A column in the sample table to group the samples on.

...

Arguments passed on to vegan::anosim

x

Data matrix or data frame in which rows are samples and columns are response variable(s), or a dissimilarity object or a symmetric square matrix of dissimilarities.

grouping

Factor for grouping observations.

permutations

a list of control values for the permutations as returned by the function how, or the number of permutations required, or a permutation matrix where each row gives the permuted indices.

distance

Choice of distance metric that measures the dissimilarity between two observations. See vegdist for options. This will be used if x was not a dissimilarity structure or a symmetric square matrix.

strata

An integer vector or factor specifying the strata for permutation. If supplied, observations are permuted only within the specified strata.

parallel

Number of parallel processes or a predefined socket cluster. With parallel = 1 uses ordinary, non-parallel processing.
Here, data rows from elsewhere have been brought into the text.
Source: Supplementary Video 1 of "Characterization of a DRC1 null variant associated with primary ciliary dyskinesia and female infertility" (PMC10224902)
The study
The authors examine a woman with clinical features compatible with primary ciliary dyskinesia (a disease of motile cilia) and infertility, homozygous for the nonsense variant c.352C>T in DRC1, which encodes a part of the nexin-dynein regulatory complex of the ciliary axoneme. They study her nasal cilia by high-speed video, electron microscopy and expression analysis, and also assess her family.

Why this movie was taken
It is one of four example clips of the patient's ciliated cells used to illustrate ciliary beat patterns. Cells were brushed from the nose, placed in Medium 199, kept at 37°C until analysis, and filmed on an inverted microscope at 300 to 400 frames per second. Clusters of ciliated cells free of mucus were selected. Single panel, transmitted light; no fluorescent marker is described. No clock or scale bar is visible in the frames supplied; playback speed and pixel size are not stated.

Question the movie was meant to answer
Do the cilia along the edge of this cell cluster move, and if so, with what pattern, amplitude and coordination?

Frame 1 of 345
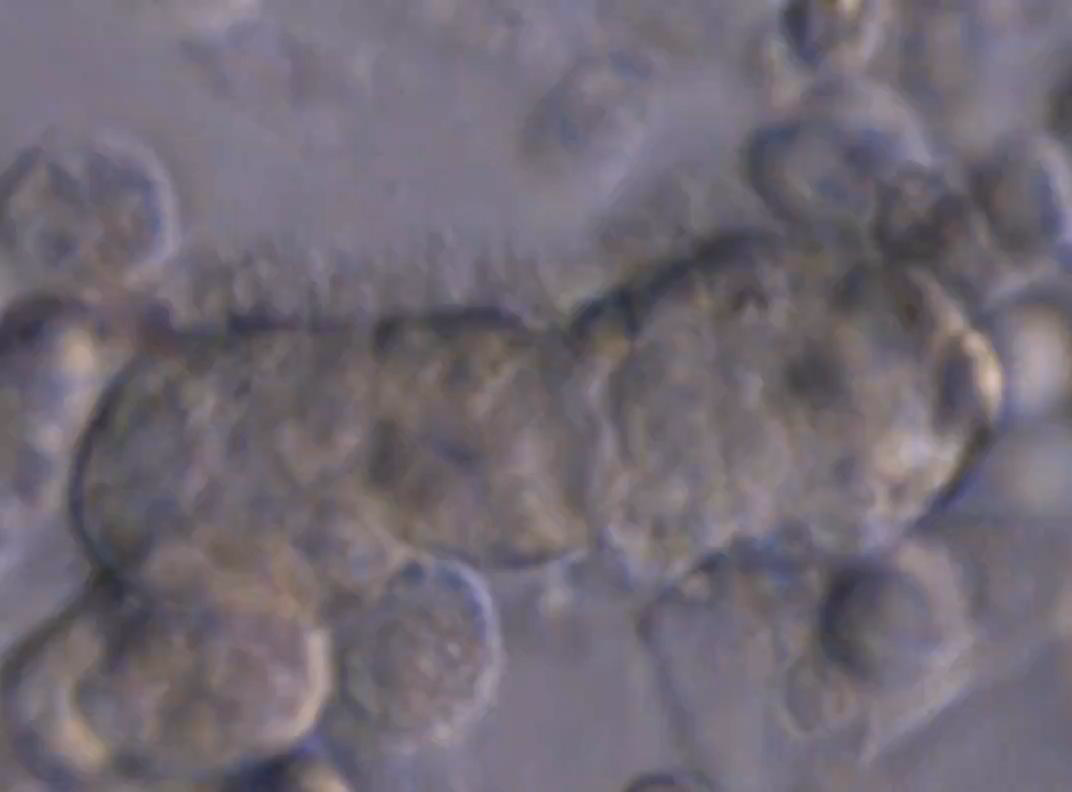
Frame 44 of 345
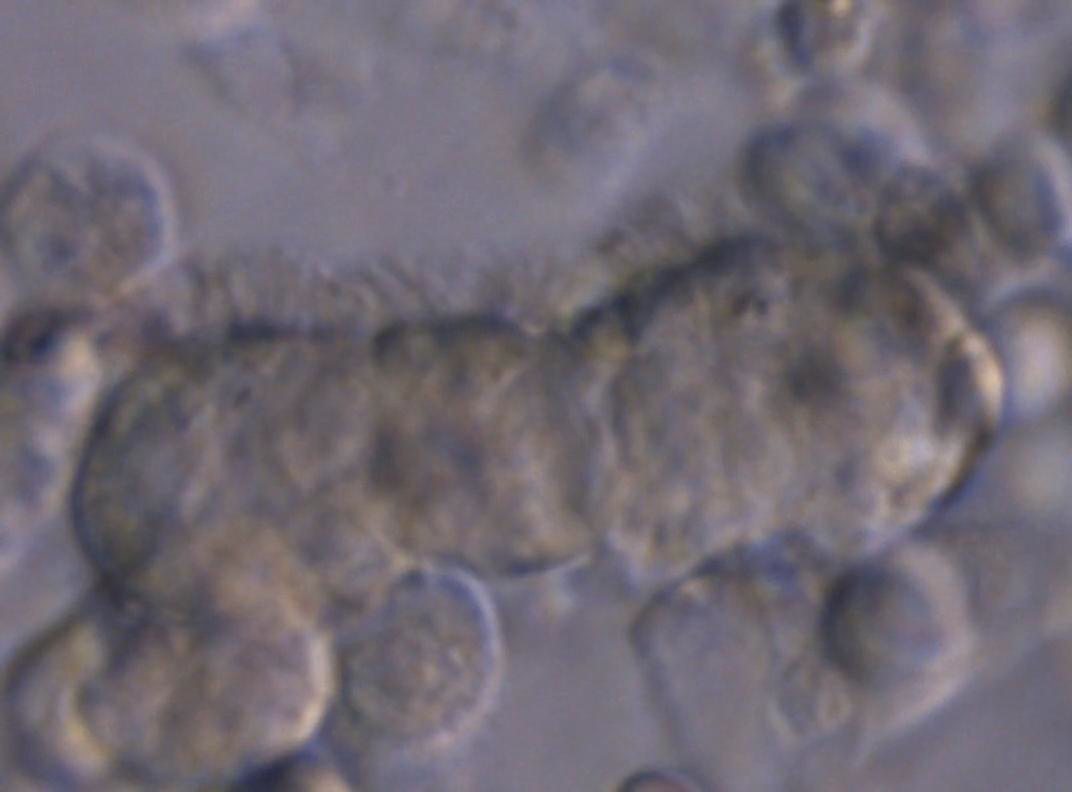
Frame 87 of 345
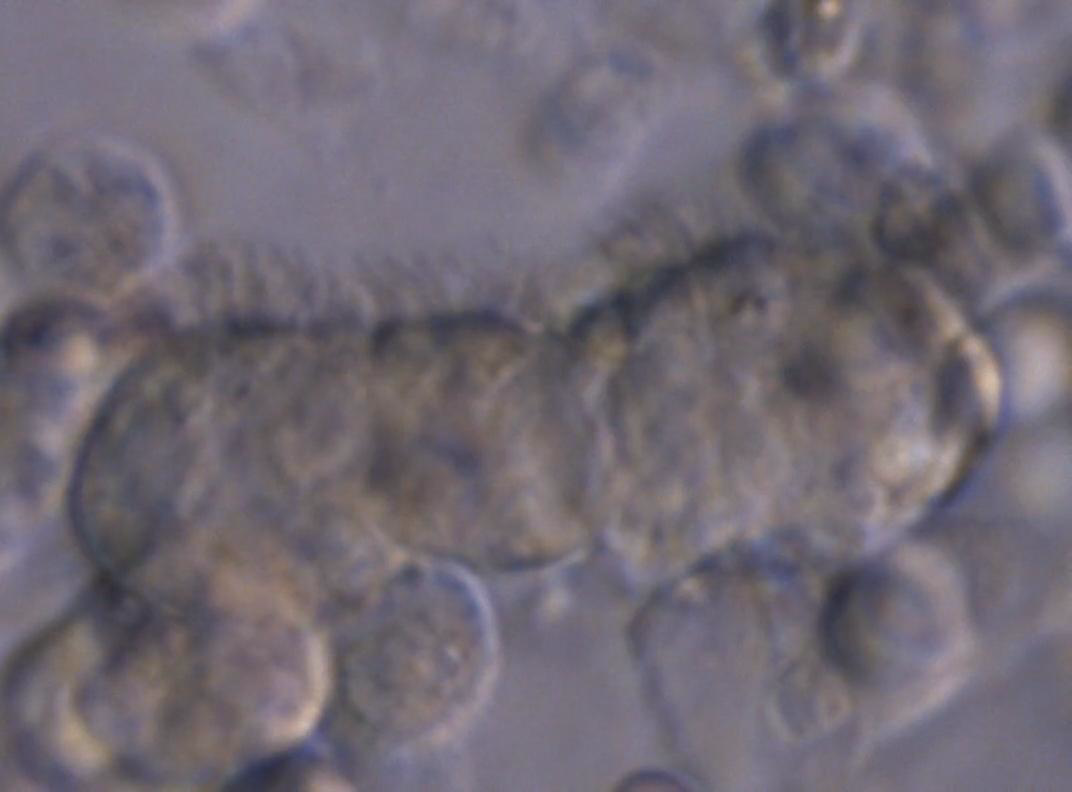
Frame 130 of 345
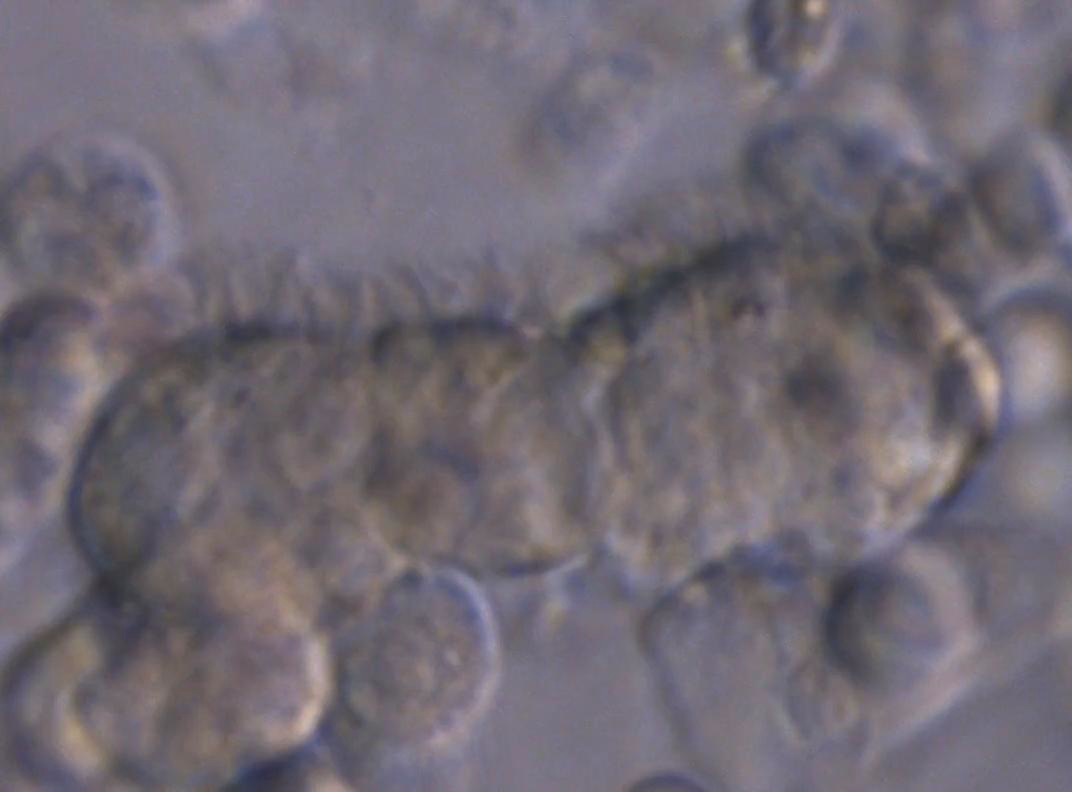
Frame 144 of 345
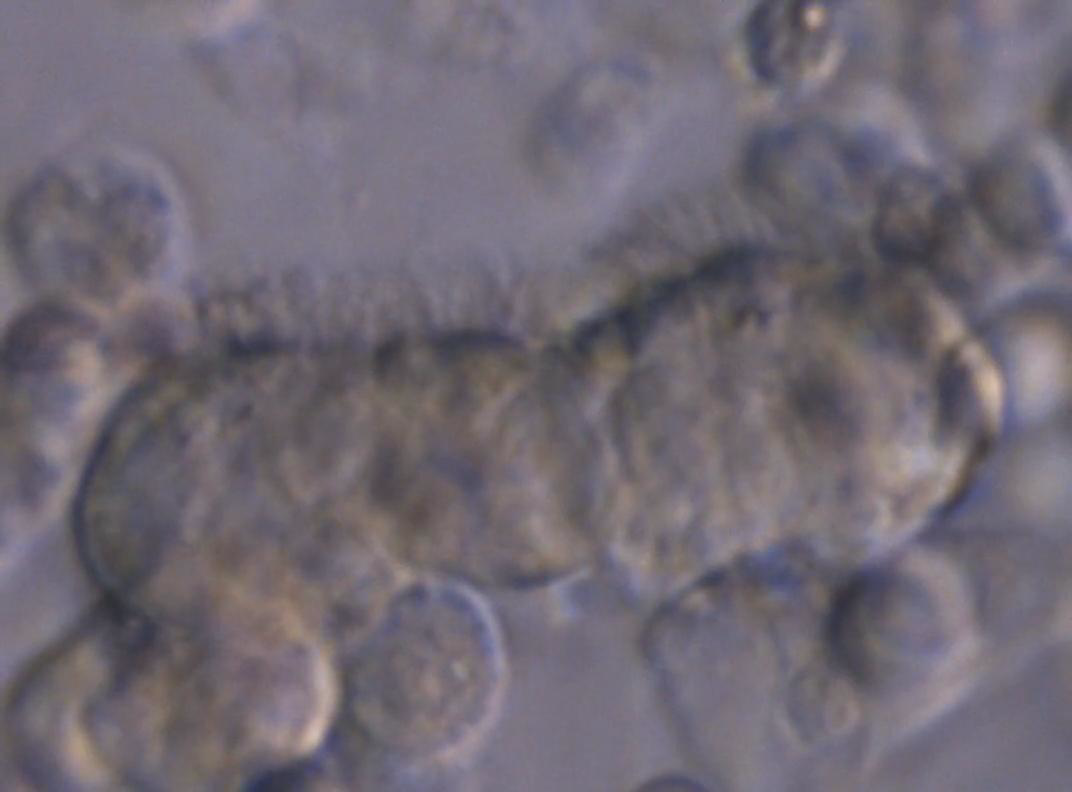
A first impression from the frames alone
Shallow-beating cilia still rock their own tethered epithelium once per beat, so the cluster may act as a force gauge. Seen: the flatter end swings through about a fifth to a quarter of a ciliary length for the whole clip. The bulging end moves about a third as far, and the pale free cell hardly moves. The swing shares the recurrence period of ciliary posture (about 20 frames early, about 8 later). Inference: the beat drives the rocking, which requires many cilia to push with some common phase even though neighbouring patches differ in posture. A small visible bend therefore does not mean negligible force. The residual rocking could separate force output from waveform, which ordinary beat-pattern scoring does not do. It is not shown which cilia push.

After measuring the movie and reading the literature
Nasal cell cluster rocks while its cilia beat
In all three of one patient's clips with moving cilia, and not in the single clip with still cilia, the brushed cell clump sways at roughly the pace of the beat, but locking to the beat was not shown and the sway does not rank with beat quality.

The decisive tests cannot be run here: stopping the beat in the same cluster, measuring its tether, or filming other donors. The one that can, phase locking between cilia and tissue, was not found. What follows is narrower than the first reader's claim.

The rocking itself is real. In the slow opening of Video 1 the strip swings up and down by about 6 px at its left end, 3 px at x=760 and about 1 px at the right. Its interior keeps one phase and moves almost as a rigid body. Cells below and upper left swing with it, so an aggregate is moving. The pale cell is not still: it moves about as much as the bulging end. Some far-right patches barely move, which excludes stage vibration in this clip.

The reported change of period is most likely a playback change near frame 67, on top of duplicated frames; Videos 2 and 4 also begin slowly.

Across the paper's clips, 3 of 3 clusters with moving cilia sway and 0 of 1 with immotile cilia does; median local movement is 3.6-3.7 px in Videos 2 and 4 against 0.42 px in Video 3. Sway and fringe periods are close but not equal. I infer ciliary drive at about 80%. One immotile cluster could simply be stuck down, drive from cilia or flow elsewhere remains open, and vibration is less firmly excluded in Videos 2 and 4, where all tissue moves and faint background shows 0.8-2.2 px.

Phase locking: tissue motion explains the fringe no better than time-shifted data (p=0.21-0.29). An artificial locked sway of 2 px would have been detected, 1 px would not. The test also responds in tissue, empty fluid and the immotile clip, and is null in the normal clip, so it proves little either way. Patch tracking is no better, and a sway every second beat is not excluded. Many cilia pushing in phase is neither shown nor required.

Sway relative to ciliary length is about 6% in the stiff clip and 4% in both others: it does not follow beat quality, so it is not a force gauge here.

The source paper labels the clip 'stiff'; the passages read and figures viewed (2 and 6) do not treat sample motion. Periodic motion of nasal cell groups is already known as something to stabilise away, and cilia-spun nasal spheroids are in print. What is left is one more case, in a DRC1-null patient, and a practical reminder to remove tissue motion before scoring amplitude.

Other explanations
1. Stage or camera vibration. Against in Video 1: motion falls from about 6 px to 0.1-0.3 px in some far-right patches. Less firmly excluded in Videos 2 and 4: every attached tissue patch moves (about 2.6-6 px in 4, 3.3-4.2 px in 2), and low-contrast background patches move 0.8-1.7 px and 1.5-2.2 px, part of which is tracking noise. The immotile clip shows only small jitter. About 4%.
2. Drive by cilia or currents elsewhere: an object at x=830,y=60 moves 4.9 px in phase, surrounding cells move too, and no scored cilium was shown to lead. Still ciliary in origin perhaps, but not by the cilia seen. About 15%.
3. Fringe period partly borrowed from tissue motion: residual 18-frame power is present in body and fluid controls after registration, and both controls correlate with body motion. Fringe power is 3-5 times the body control's. This weakens 'same period', not the sway.
4. One sway per two beats: fringe peak at 8.8 frames. A cilium crossing a pixel twice per stroke gives the same doubling; the clearest patch has autocorrelation 0.48 at 18 and 0.19 at 9, slightly favouring one per beat. Duplicate/codec timing near 8 frames interferes. Undecided.
5. Attachment differences: the immotile cluster may be stuck rather than unforced; one clip cannot tell.

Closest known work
Nearest: PMC11354199 (opened passages) reports that Schneiter et al. showed a freshly excised group of nasal epithelial cells with quasi-periodic motion superposed on ciliary function, which distorted the frequency spectrum until stabilised. Same: periodic motion of a nasal cell group under beating cilia. Differs: treated as a nuisance; the passages give no comparison across beat patterns and no DRC1. The Schneiter paper itself was not found or read.
PMC4518898 (opened): rigid stabilisation of nasal brushing video before beat analysis.
PMC5364668 (opened passages): some healthy nasal spheroids spin by their own cilia; steady rotation, not rocking.
PMC8647008 (opened passages): CCDC65-mutant organoids beat stiffly without mucosal spin, so output was already read apart from presence of beating.
PMC5510807 (opened passages): shear from bead tracking as an index of beating efficiency.
Left as new: measured rocking in clips of a DRC1-null patient (3 motile, 1 immotile), including a stiff-beating one.

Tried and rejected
Rejected: whole-field vibration in Video 1 (graded motion). Rejected as biology: the 20-to-8-frame period change (probable playback change). Rejected: force gauge (sway does not rank with beat pattern, n=1 each). Inconclusive: local tip tracking, 22 patches: only the two at x=285 (tip p=0.02, mid p=0.04) pass early, about what chance allows, and one tip patch late is marginal (x=390, p=0.047) (it crashed before its controls; a check gave no output). Inconclusive: variance test, now run with injected positive controls and tissue/fluid controls; it is sensitive to 2 px but not specific. Inconclusive: 2:1 beat-to-sway reading. No tether point claimed: the fitted zero lies outside the frame (x about 1300).

The parallel processing is done with parallel package.

Value

an object of class "anosim"

Examples


perform_anosim(urt, method, dist = "jaccard")
#> Warning: Empty samples found, ignoring them in analysis
#> Warning: Removed 3 empty samples.
#> 
#> Call:
#> vegan::anosim(x = M, grouping = ta$samples %>% pull(!!group),      distance = "jaccard") 
#> Dissimilarity: jaccard 
#> 
#> ANOSIM statistic R: -0.05501 
#>       Significance: 0.827 
#> 
#> Permutation: free
#> Number of permutations: 999
#> 
# no statistical difference based on the method column
# (high significance value and R close to 0).